Liu Jien-Wei, Lu Sheng-Nan, Chen Shun-Sheng, Yang Kuender D, Lin Meng-Chih, Wu Chao-Chien, Bloland Peter B, Park Sarah Y, Wong William, Tsao Kuo-Chien, Lin Tzou-Yien, Chen Chao-Long
Committee of Infection Control and Division of Infectious Diseases, Chang Gung Memorial Hospital, Kaohsiung Medical Center, 123 Ta Pei Road, Niao Sung Hsiang, Kaohsiung Hsien 833, Taiwan.
Infect Control Hosp Epidemiol. 2006 May;27(5):466-72. doi: 10.1086/504501. Epub 2006 Apr 26.
We conducted an epidemiologic investigation at the beginning of a nosocomial outbreak of severe acute respiratory syndrome (SARS) to clarify the dynamics of SARS transmission, the magnitude of the SARS outbreak, and the impact of the outbreak on the community.
We identified all potential cases of nosocomially acquired SARS, linked them to the most likely infection source, and described the hospital containment measures.
A 2,300-bed medical center in Kaohsiung, Taiwan.

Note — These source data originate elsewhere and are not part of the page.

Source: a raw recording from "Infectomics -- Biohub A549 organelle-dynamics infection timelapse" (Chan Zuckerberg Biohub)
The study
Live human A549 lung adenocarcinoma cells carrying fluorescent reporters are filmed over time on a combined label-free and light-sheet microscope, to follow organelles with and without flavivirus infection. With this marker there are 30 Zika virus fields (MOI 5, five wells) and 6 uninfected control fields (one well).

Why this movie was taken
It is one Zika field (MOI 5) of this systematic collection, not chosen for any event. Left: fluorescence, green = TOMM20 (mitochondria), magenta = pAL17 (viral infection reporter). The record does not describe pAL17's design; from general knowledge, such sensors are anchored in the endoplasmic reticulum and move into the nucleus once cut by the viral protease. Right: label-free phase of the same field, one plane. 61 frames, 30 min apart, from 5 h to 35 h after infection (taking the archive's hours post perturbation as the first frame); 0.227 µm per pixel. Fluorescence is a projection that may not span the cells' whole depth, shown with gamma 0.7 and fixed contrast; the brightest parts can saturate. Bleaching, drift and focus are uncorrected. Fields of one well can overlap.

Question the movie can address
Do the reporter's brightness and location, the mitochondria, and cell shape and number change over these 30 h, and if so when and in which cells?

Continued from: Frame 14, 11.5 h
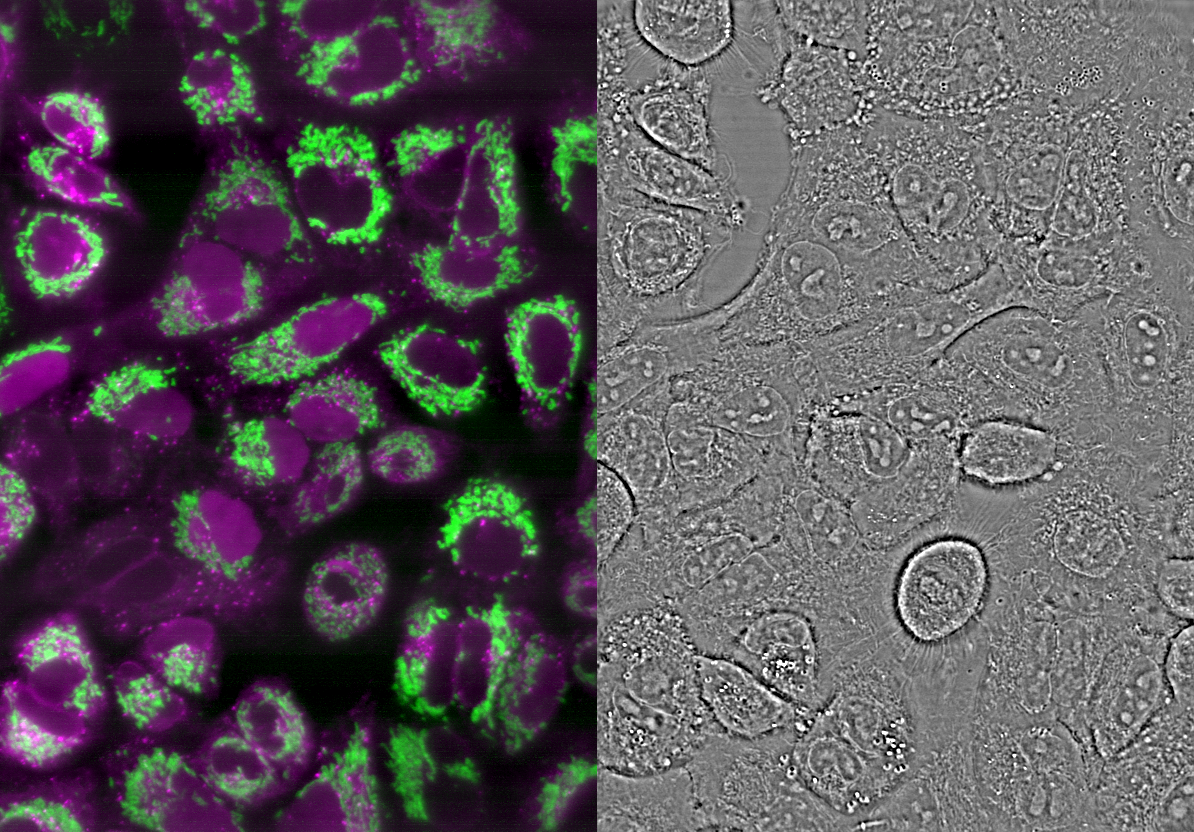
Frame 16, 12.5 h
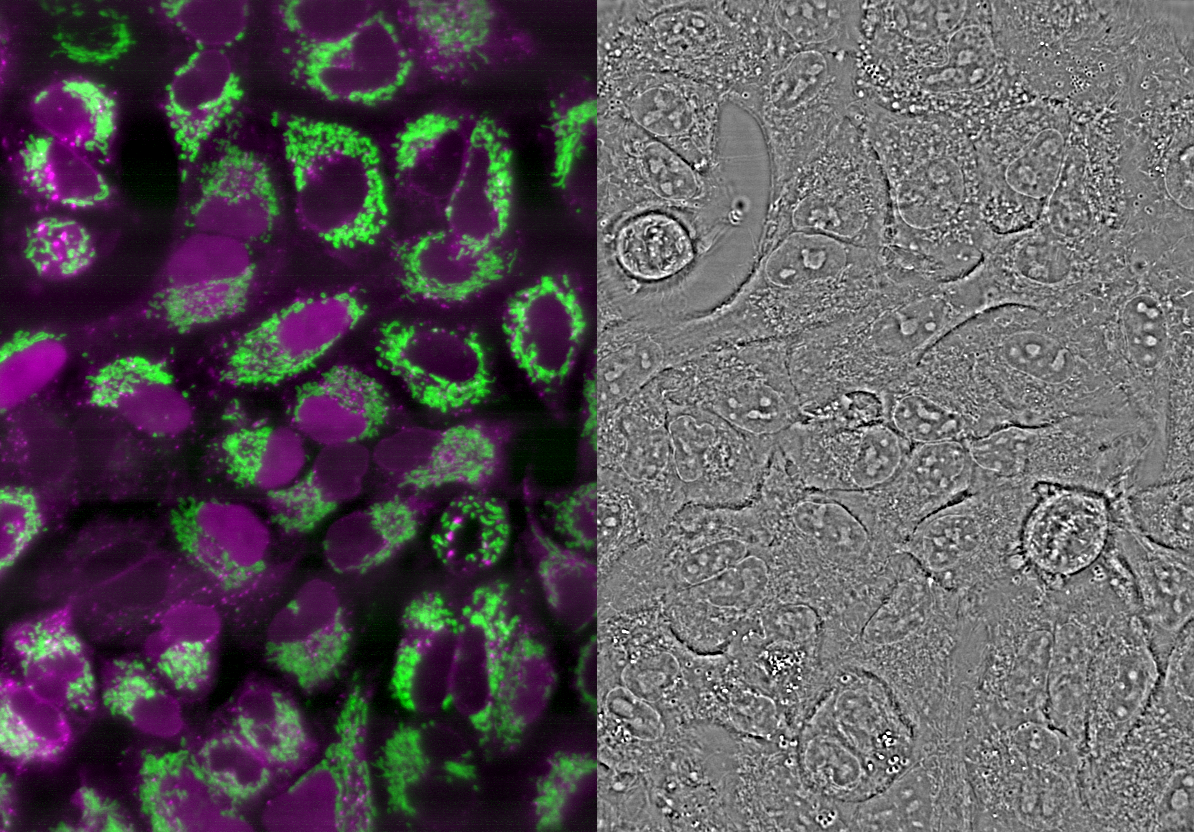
The sheet keeps cycling, with one mitosis finishing and two more cells entering, while reporter moves into the nuclei of a few non-dividing cells. The cell that was round on retraction fibres is two daughters by 12.0 h; by 12.5 h both have flattened, refilled their nuclei with pAL17 and moved their mitochondria to one side. The slightly older central sisters and the lower droplet-bearing daughter do the same, supporting import into rebuilt nuclei.

The lower patch-bearing cell beside the gap and the cell with the thick mitochondrial arc both round up. Each shows a bright juxtanuclear pAL17 cluster at 12.0 h that becomes scattered clumps by 12.5 h, probably as those membranes disperse in mitosis. In the second cell the dense arc breaks into short rods around a dark centre. In other cells, CDK1 activates the fission protein Drp1 at mitosis, so this fragmentation need not mean infection.

The TOMM20-dim upper-left cell has re-spread, but any sister is not clearly visible. The left-edge nucleus now holds nearly three times its 9.5 h signal and stands out from the sheet. The slanted central nucleus has risen more modestly, while the reporter around its mitochondria thins. Loss from the cytoplasm with gain in the nucleus is the pattern cleavage predicts.

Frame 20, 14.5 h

A total of 55 cases of SARS were identified, and 227 hospital workers were quarantined. The index patient and neighboring patients were isolated. A chest physician team reviewed medical charts and chest radiographs and monitored the development of SARS in patients staying in the ward. The presence of underlying lung disease and immunocompromise in some patients made the diagnosis of SARS difficult. Some cases of SARS were diagnosed after the patients had died. Medical personnel were infected only if they cared for patients with unrecognized SARS, and caretakers played important roles in transmission of SARS to family members. As the number of cases of nosocomial SARS increased, the hospital closed the affected ward and expedited construction of negative-pressure rooms on other vacated floors for patient cohorting, and the last case in the hospital was identified 1 week later.

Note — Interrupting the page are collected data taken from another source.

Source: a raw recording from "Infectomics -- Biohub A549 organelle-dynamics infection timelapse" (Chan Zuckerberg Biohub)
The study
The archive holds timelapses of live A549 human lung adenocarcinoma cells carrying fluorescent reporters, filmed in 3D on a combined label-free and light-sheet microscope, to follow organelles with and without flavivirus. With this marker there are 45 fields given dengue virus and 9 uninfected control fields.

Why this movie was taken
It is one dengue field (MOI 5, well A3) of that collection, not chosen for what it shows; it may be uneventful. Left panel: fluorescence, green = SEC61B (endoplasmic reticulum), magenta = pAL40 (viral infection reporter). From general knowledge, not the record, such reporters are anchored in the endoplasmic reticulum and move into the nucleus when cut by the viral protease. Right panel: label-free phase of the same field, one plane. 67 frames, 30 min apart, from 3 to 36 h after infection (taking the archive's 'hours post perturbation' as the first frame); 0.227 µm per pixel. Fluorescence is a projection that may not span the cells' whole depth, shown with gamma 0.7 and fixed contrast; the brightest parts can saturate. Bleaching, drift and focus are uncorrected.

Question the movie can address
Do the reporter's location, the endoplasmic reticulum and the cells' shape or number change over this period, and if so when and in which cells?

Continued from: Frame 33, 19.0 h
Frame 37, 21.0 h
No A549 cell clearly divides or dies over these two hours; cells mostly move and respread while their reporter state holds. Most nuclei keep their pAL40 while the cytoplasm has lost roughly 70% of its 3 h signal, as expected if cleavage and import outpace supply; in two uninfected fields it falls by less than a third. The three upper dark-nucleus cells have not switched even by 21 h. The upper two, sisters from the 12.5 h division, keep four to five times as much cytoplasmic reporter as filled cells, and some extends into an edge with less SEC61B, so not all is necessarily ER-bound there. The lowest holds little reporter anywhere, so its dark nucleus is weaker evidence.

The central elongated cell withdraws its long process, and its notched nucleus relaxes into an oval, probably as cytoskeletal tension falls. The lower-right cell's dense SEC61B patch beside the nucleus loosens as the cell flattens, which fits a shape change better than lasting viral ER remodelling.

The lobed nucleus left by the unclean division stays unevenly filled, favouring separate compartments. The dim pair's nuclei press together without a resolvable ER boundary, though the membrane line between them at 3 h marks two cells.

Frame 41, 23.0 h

Timely recognition of SARS is extremely important. However, given the limitations of SARS testing, possible loss of epidemic links, and the nonspecific clinical presentations in hospitalized patients, it is very important to establish cohorts of persons with low, medium, and high likelihoods of SARS acquisition. Rapid closure of affected wards may minimize the impact on hospital operations. Establishment of hospitals dedicated to appropriate treatment of patients with SARS might minimize the impact of the disease in future epidemics.

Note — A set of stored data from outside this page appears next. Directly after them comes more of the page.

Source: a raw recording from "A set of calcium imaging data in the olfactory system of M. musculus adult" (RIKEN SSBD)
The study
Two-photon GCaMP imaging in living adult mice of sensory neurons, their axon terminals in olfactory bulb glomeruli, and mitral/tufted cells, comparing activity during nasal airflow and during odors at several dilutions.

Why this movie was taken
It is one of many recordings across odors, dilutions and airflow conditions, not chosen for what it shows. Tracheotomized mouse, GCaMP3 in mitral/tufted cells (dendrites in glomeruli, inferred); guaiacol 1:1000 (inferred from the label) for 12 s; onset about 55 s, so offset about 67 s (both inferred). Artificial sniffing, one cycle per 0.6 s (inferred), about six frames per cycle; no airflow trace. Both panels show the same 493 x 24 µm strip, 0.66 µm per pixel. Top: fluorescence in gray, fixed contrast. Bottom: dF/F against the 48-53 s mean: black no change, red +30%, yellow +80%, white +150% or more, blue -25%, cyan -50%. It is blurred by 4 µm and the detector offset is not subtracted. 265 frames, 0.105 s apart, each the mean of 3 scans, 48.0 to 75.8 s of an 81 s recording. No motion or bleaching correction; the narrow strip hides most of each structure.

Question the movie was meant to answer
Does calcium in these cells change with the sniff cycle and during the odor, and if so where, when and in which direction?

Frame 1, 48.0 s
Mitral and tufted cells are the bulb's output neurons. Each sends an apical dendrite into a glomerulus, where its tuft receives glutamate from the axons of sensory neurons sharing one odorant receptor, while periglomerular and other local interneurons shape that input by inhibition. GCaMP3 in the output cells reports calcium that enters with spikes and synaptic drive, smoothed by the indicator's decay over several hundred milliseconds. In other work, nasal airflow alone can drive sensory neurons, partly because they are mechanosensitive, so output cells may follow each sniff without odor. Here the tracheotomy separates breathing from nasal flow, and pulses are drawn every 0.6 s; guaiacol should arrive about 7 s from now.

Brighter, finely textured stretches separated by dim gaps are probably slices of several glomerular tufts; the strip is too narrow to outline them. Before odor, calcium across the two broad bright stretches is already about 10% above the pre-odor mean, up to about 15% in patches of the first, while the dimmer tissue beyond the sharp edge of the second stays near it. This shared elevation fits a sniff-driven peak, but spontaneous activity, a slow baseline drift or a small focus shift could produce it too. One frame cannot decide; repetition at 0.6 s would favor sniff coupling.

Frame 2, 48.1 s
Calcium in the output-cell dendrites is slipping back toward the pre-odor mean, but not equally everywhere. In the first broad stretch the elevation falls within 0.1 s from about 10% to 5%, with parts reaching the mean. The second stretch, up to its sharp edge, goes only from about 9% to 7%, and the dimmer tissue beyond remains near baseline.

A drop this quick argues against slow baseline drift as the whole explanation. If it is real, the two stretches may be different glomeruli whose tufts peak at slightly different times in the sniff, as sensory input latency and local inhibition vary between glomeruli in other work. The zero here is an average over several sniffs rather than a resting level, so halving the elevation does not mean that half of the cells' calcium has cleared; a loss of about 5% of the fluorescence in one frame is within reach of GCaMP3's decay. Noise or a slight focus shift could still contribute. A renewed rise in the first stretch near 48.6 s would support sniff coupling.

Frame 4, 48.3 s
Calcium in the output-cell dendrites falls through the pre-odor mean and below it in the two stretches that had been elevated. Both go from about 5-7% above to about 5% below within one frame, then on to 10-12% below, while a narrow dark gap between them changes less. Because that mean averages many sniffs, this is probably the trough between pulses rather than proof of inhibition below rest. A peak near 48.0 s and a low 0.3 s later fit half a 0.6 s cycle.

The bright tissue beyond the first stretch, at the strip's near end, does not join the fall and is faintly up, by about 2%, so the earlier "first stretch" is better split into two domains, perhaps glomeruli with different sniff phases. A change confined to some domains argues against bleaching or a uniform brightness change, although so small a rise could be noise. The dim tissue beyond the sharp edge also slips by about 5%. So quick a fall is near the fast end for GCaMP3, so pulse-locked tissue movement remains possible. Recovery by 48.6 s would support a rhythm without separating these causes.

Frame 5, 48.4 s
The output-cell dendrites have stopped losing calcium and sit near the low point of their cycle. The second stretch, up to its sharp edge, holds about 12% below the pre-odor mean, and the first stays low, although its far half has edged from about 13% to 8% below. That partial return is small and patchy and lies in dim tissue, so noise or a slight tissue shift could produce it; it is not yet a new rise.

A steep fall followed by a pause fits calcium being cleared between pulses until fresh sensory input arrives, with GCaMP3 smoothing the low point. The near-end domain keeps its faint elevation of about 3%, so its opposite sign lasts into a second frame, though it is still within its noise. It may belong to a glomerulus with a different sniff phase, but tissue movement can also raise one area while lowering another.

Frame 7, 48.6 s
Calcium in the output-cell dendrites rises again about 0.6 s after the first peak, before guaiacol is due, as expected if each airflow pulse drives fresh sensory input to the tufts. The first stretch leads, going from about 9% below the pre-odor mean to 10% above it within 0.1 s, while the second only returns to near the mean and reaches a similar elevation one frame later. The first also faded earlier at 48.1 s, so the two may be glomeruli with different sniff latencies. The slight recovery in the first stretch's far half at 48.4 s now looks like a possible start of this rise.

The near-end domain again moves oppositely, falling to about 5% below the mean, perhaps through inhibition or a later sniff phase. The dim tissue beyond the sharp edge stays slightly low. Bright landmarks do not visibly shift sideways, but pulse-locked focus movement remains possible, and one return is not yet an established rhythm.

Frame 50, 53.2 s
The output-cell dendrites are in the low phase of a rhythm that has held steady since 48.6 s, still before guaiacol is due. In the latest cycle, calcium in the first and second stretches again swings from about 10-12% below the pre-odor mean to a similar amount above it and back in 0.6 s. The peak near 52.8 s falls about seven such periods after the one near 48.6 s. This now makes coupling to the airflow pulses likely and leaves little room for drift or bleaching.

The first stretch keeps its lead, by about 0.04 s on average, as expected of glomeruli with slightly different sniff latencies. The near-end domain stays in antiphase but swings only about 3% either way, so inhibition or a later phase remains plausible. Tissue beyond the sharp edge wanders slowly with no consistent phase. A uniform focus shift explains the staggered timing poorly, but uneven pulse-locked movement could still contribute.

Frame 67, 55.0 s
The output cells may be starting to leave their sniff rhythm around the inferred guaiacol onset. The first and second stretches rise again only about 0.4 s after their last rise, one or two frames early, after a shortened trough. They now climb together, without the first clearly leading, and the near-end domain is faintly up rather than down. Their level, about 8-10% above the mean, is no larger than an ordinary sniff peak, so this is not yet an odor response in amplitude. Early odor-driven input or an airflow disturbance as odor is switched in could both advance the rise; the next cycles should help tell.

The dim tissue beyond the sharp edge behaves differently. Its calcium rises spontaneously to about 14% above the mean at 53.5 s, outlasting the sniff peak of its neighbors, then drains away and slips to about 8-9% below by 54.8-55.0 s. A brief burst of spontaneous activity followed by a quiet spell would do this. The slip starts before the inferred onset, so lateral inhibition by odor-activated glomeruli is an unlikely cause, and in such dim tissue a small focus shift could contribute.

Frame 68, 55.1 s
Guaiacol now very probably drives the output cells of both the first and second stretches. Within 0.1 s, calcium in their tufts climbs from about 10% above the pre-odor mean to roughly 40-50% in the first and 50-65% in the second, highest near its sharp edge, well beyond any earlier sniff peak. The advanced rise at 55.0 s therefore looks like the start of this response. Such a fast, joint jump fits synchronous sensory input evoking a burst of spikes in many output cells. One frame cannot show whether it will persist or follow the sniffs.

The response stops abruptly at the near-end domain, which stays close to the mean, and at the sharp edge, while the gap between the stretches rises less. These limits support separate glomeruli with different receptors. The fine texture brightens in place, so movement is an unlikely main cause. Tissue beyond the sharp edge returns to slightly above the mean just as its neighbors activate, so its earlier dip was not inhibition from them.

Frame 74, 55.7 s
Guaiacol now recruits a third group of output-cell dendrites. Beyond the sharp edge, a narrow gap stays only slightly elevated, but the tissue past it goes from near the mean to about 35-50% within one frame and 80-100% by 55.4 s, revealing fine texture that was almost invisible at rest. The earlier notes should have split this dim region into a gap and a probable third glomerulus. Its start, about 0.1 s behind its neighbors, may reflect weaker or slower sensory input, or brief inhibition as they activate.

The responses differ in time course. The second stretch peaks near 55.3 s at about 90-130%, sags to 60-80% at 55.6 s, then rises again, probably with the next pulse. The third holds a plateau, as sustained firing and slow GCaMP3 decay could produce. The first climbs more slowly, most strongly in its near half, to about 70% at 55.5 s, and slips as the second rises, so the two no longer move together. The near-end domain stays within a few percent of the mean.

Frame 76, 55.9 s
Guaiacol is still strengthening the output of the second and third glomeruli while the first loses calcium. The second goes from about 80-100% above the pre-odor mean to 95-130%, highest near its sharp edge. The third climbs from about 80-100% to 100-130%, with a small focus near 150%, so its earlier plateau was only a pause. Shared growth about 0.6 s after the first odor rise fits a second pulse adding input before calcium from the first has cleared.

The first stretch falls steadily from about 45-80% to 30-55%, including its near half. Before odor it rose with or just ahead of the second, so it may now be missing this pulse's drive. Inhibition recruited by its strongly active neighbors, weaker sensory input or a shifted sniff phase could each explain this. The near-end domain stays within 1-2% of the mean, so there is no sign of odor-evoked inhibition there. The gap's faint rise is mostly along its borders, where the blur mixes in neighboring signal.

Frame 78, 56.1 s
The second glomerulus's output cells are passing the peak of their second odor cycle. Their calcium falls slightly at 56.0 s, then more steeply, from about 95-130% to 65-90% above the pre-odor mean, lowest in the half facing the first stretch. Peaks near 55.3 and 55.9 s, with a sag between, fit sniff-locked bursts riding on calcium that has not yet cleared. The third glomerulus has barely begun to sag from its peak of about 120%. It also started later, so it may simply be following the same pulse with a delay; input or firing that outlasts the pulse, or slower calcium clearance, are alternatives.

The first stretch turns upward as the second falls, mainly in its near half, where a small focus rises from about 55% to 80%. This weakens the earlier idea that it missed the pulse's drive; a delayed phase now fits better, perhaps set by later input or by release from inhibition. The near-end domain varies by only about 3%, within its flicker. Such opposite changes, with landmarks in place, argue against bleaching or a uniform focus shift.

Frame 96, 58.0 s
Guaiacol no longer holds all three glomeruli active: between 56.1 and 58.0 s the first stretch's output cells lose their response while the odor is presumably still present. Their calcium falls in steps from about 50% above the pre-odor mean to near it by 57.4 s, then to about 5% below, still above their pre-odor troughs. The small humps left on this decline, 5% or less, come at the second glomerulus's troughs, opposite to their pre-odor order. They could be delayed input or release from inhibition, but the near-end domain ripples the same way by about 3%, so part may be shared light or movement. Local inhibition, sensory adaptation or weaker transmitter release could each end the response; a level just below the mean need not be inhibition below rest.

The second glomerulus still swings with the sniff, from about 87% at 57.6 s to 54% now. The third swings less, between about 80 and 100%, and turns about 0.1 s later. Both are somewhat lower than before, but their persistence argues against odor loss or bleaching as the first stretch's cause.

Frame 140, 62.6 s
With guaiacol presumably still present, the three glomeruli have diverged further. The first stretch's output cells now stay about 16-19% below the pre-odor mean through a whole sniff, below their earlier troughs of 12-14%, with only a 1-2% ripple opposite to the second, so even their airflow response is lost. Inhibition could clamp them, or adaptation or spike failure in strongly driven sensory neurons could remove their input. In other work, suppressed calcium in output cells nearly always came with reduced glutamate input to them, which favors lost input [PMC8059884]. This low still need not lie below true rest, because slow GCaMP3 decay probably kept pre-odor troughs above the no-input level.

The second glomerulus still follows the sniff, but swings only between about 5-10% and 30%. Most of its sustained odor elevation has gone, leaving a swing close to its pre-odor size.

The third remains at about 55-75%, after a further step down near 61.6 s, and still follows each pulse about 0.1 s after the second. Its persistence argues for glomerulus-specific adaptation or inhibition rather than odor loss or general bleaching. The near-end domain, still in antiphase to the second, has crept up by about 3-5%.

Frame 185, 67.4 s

在严重急性呼吸综合征(SARS)医院内暴发初期开展流行病学调查,以阐明SARS传播动态、SARS暴发规模及该暴发给社区带来的影响。
确定所有医院获得性SARS的潜在病例,将其与最可能的感染源建立联系,并描述医院的防控措施。
台湾高雄一家拥有2300张床位的医疗中心。
共确定55例SARS病例,227名医院工作人员被隔离。首例患者及相邻患者被隔离。一个胸科医师团队查阅病历和胸部X光片,并监测病房内患者SARS的病情发展。部分患者存在基础肺部疾病和免疫功能低下,这使得SARS诊断困难。部分SARS病例在患者死亡后才得以确诊。只有在医护人员护理未被识别出SARS的患者时才会被感染,护理人员在SARS传播给家庭成员方面发挥了重要作用。随着医院内SARS病例数增加,医院关闭了受影响的病房,并加快在其他腾空楼层建造负压病房以进行患者分组,1周后医院发现了最后1例病例。
及时识别SARS极其重要。然而,鉴于SARS检测的局限性、可能的疫情联系缺失以及住院患者非特异性临床表现,建立SARS感染可能性低、中、高的人群队列非常重要。迅速关闭受影响病房可将对医院运营的影响降至最低。建立专门用于适当治疗SARS患者的医院可能会将该病在未来疫情中的影响降至最低。